Thursday, March 22, 2012

Traveling: Delicious Food In Sweden

A couple weeks ago, I had an unexpected trip to Sweden, for my beloved great-uncle's memorial service (he was 98).  He was like a grandfather to me, and my parents brought my sister and I for the funeral and family gathering that took place afterwards.  I am forever grateful.
The statue is the crane, the symbol of the town
I lived in Tranås, Sweden, with my father's cousin, Bebbe, for a year when I was 16 and 17 years old.  I went to high school there, in the Natural Science program, and learned Swedish.  It helped that I was living with a 3 year old, who didn't take "I don't speak Swedish" for an answer.  She was quite insistent.

And now, she's turning 22 in a couple of months.

Life simply isn't fair, I tell you.
Picture from

I was so very happy to get to see my Swedish family again!  I hadn't been back to Sweden since 1999, so it's been a while... I was also very happy that my Swedish has held up, and I was chattering away like normal without many problems.  Always nice to practice.

But, you may ask, isn't this blog supposed to be about the food?

Ask, and ye shall receive!

First, I wanted to give a nod to Air France for their excellent food.  Seriously.  How often have you had airline food and said, "Wow, I need to figure out how to make that at home!!"  We had a pearl couscous with smoked tuna, chicken in wine sauce with egg noodles, delicious crepes with fruit compote, salmon with a side that I don't quite recall... all with wine or champagne if you would like, and also some of the nicest flight attendants I have ever had the pleasure of flying with.  I don't have any food pictures from the flights, but take my word for it.  If you have a chance to fly Air France, do so, if only for the meals!

When we arrived in Charles de Gaul on the way to Sweden, we had a little time before we had to catch our flight to Stockholm.  Long enough for some pastries!  I got a chocolate macaron, and my father got some little sugar pastries to share.
I was so tired, I could barely stand... but I was able to eat a delicious macaron!  
The macaron was delicious.  I have never had one before, though I have seen them all over the blogosphere.  And now I understand why.  The one I had tasted like a fluffy brownie. 

When we arrived to Sweden, we had to drive to Tranås, which is about a 3 1/2 hour drive south.  Along the way, we stopped for a light lunch at a little roadside cafe.

I had what my family always fondly refers to as a Ferryboat sandwich, because we first encountered it on a ferry between Denmark and Sweden.  It is a slice of bread (all Swedish sandwiches, or smörgåsar, are open-faced), topped with some mayonnaise, lettuce, shrimp, hard boiled egg, dill, tomato, and cucumber.  So incredibly delicious.

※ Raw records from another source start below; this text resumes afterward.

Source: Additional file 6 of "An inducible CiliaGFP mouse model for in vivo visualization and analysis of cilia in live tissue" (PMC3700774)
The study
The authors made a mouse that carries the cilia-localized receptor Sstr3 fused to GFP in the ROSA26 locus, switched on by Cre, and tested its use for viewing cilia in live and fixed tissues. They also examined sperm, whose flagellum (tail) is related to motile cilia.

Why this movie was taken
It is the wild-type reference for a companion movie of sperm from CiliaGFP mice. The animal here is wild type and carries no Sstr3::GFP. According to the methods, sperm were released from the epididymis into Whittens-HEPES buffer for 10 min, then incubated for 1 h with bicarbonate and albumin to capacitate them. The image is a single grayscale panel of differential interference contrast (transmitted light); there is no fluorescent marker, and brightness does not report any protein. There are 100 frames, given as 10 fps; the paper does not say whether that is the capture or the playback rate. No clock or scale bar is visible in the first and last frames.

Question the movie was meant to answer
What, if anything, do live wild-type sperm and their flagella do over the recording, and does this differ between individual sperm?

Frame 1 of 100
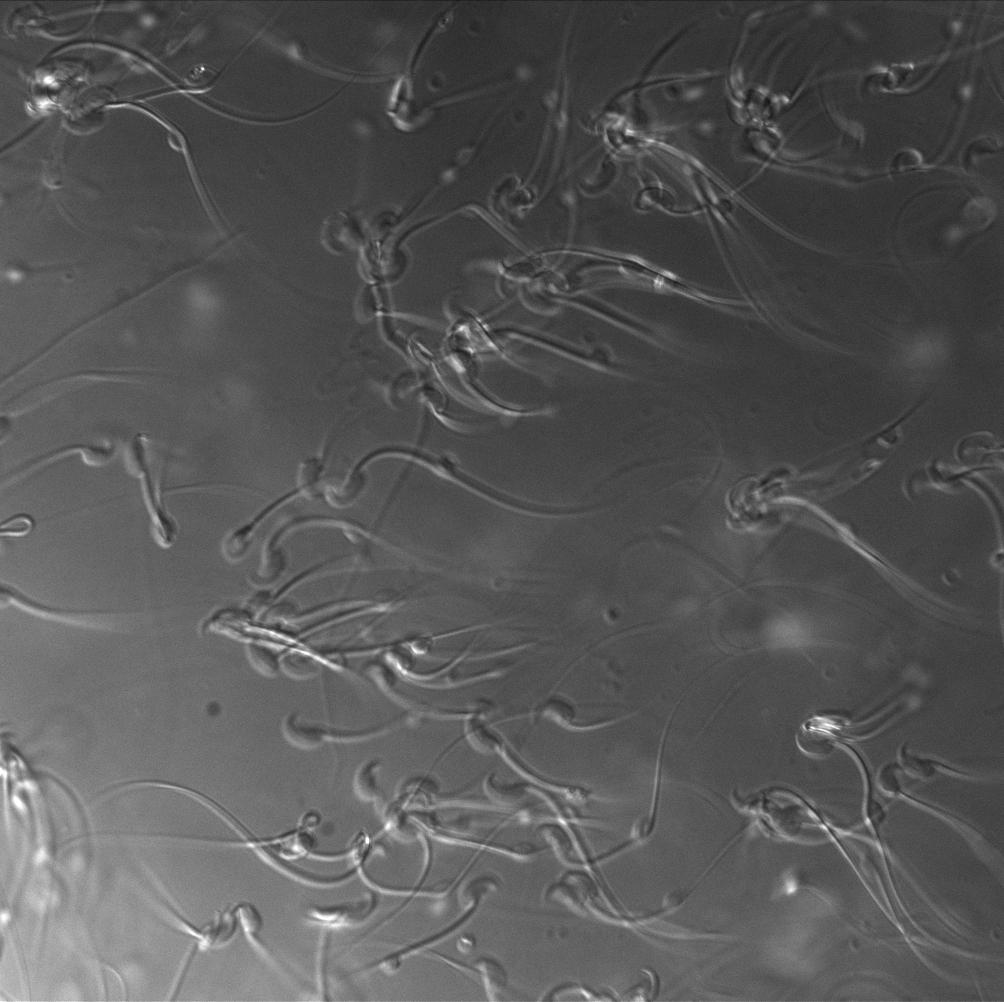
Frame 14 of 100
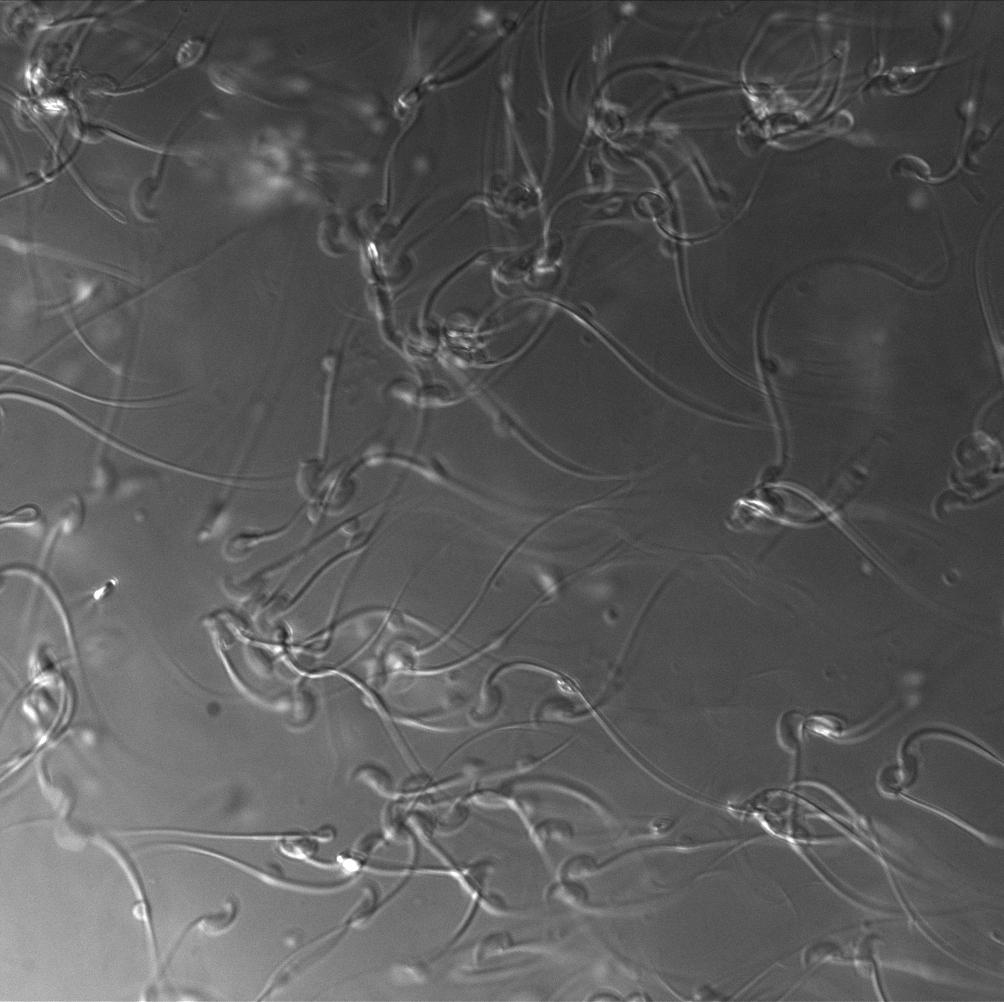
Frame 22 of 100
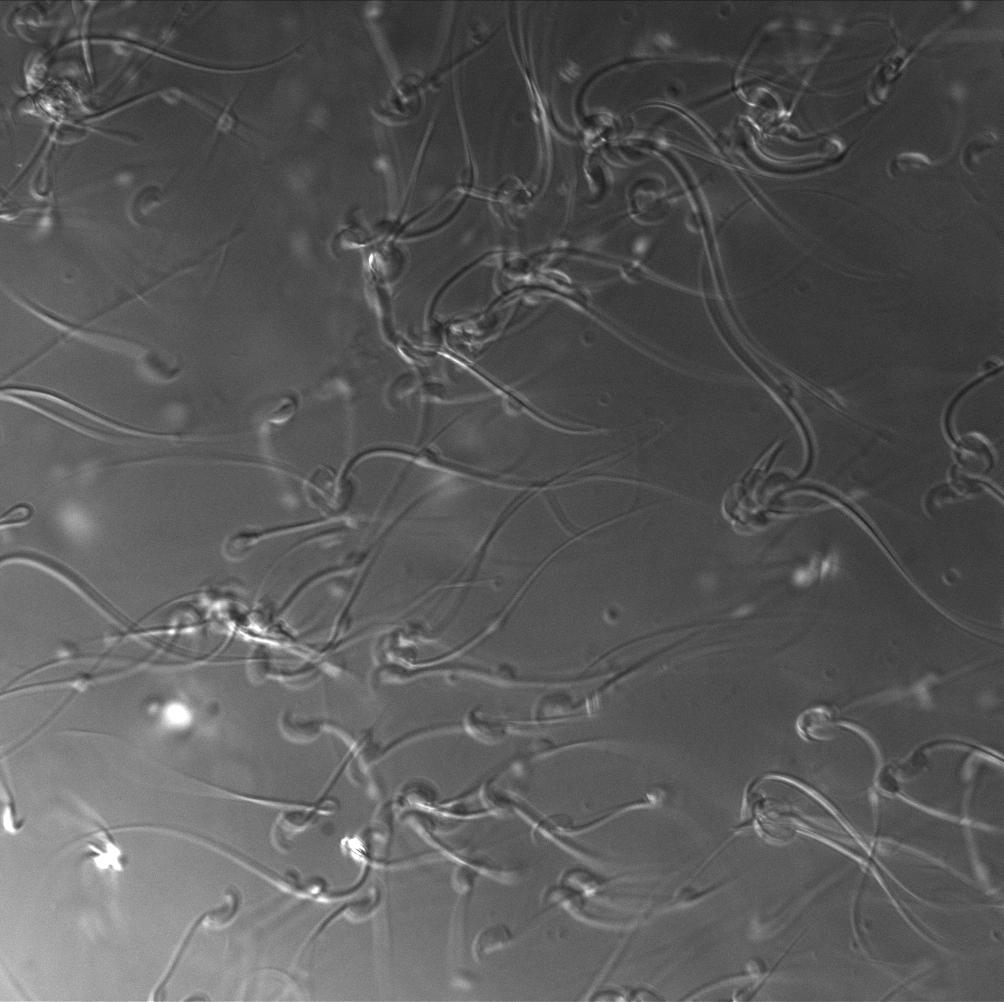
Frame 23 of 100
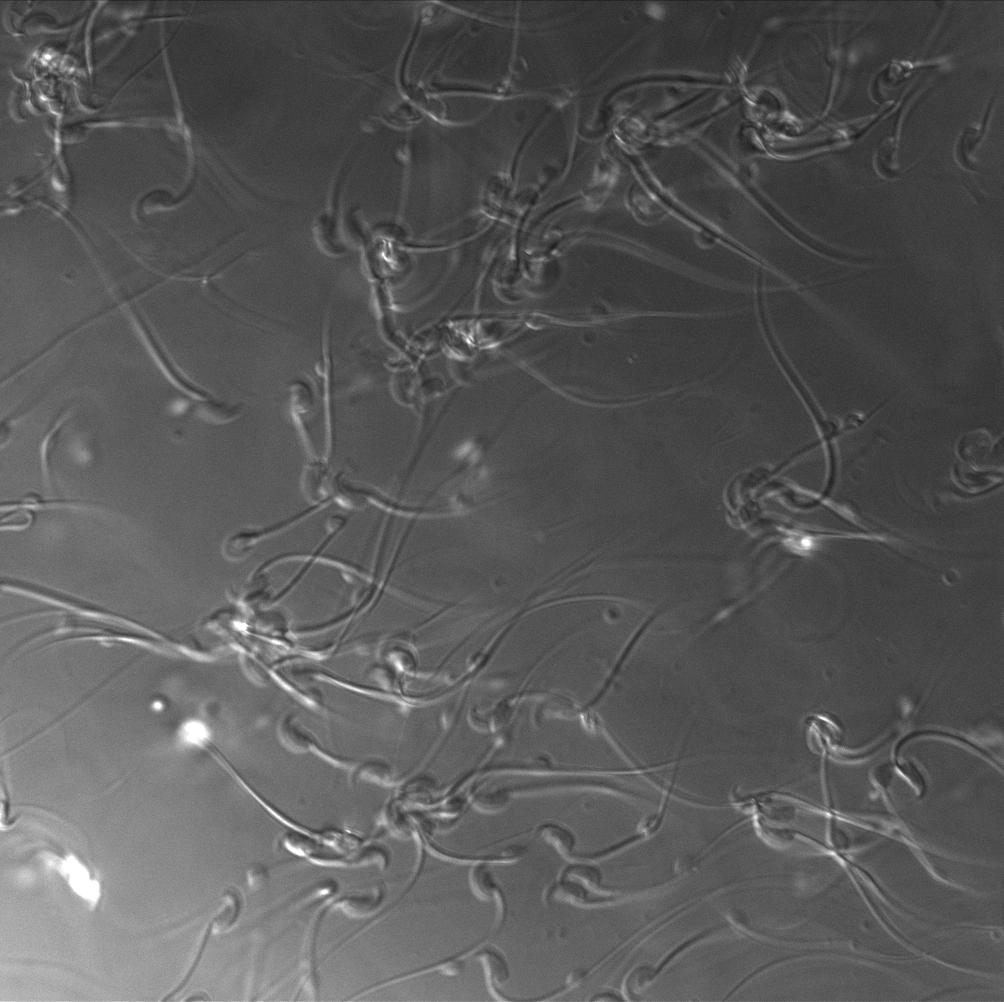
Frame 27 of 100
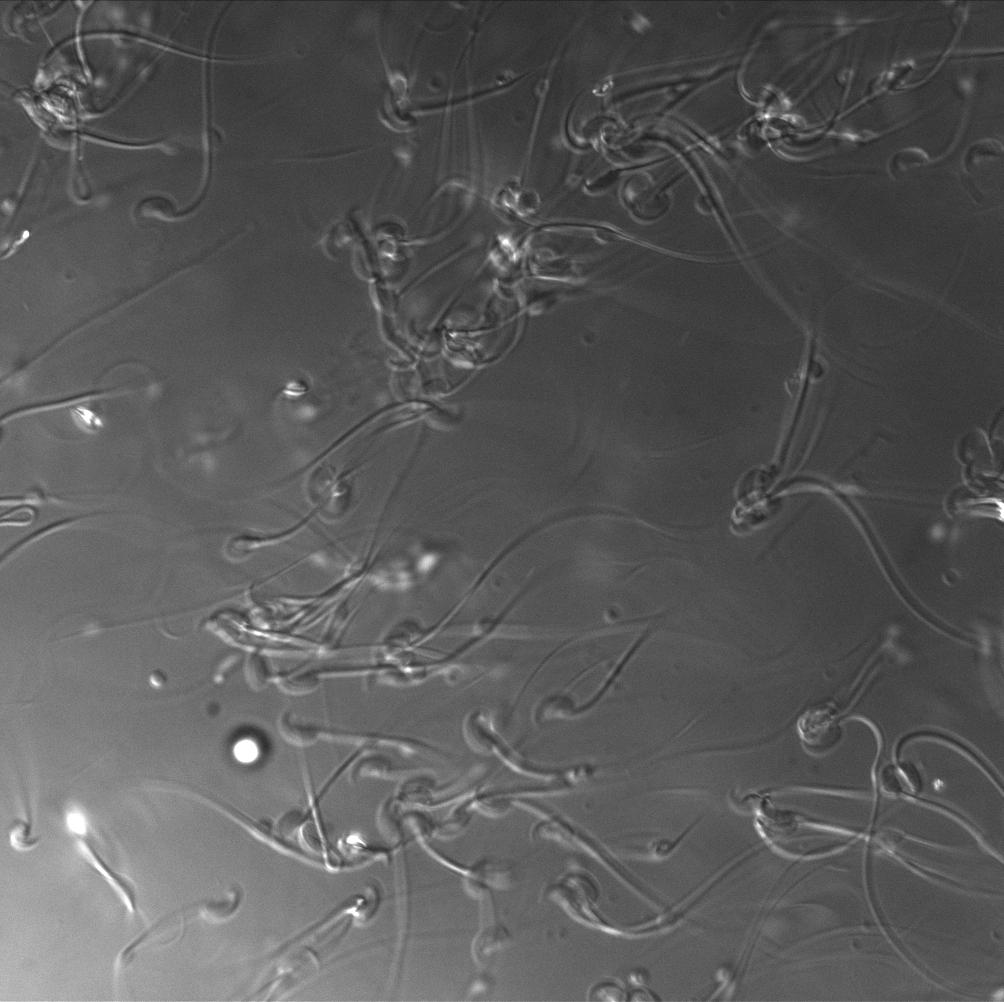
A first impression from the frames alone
The folded sperm probably turned its fold from facing into the group to facing outward before it escaped fold-first. Seen: in frames 1-22 a closed fold with a head beside it points into the lower group, and a tail extends away into open medium. By frames 32-35 a similar fold points down and outward. In 46-60 it points away from the group, with the tail running back into it. It shifts in 77-83 and leaves fold-first in 85-88. The notes describe only the exit. Inference: if this is one cell, its reversed thrust first pressed it into the group, and a slow turn of roughly half a circle changed capture into escape. The direction of thrust relative to the obstacle, rather than a sudden rise in motor activity, may decide whether a cell is held or freed. Identity is least secure in frames 23-31, where tails overlap. Established: hairpin mouse sperm can progress backward.

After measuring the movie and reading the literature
A folded sperm pivots around before swimming free
One wild-type mouse sperm with a sharply folded tail swung its fold from facing a clump of sperm to facing away while its head stayed beside a neighbour's head, and left fold-first only about 50 frames later, so the turn alone did not free it.

The claim that turning outward freed the cell could not be tested beyond one cell, and that cell stayed for 52 frames after turning. What follows is a description of that cell.

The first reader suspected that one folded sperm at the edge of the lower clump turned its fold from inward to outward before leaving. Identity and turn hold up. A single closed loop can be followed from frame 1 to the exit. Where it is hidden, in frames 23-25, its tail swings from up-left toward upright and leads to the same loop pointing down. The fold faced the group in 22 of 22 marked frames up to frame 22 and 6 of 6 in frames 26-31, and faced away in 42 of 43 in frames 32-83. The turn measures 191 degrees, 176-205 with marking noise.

My sister got a smörgås on a piece of dark bread with pickled beet salad, halved Swedish meatballs, tomato, and cucumber.

My mother got a simple snack of a piece of Wasa bread with butter and a milk.  I don't remember if my father got anything. I don't think so.

Once we arrived in Tranås, everyone else took naps at the hotel, but I was too excited to be "home."  I decided to go out for a little walk, to reacquaint myself with things.  Because I am me, I ended up browsing through the grocery stores, ICA and Hemköp.

I wish that I had easy access to Swedish grocery store fare here!  Do you like spreads on your sandwiches?  How about an entire spread section?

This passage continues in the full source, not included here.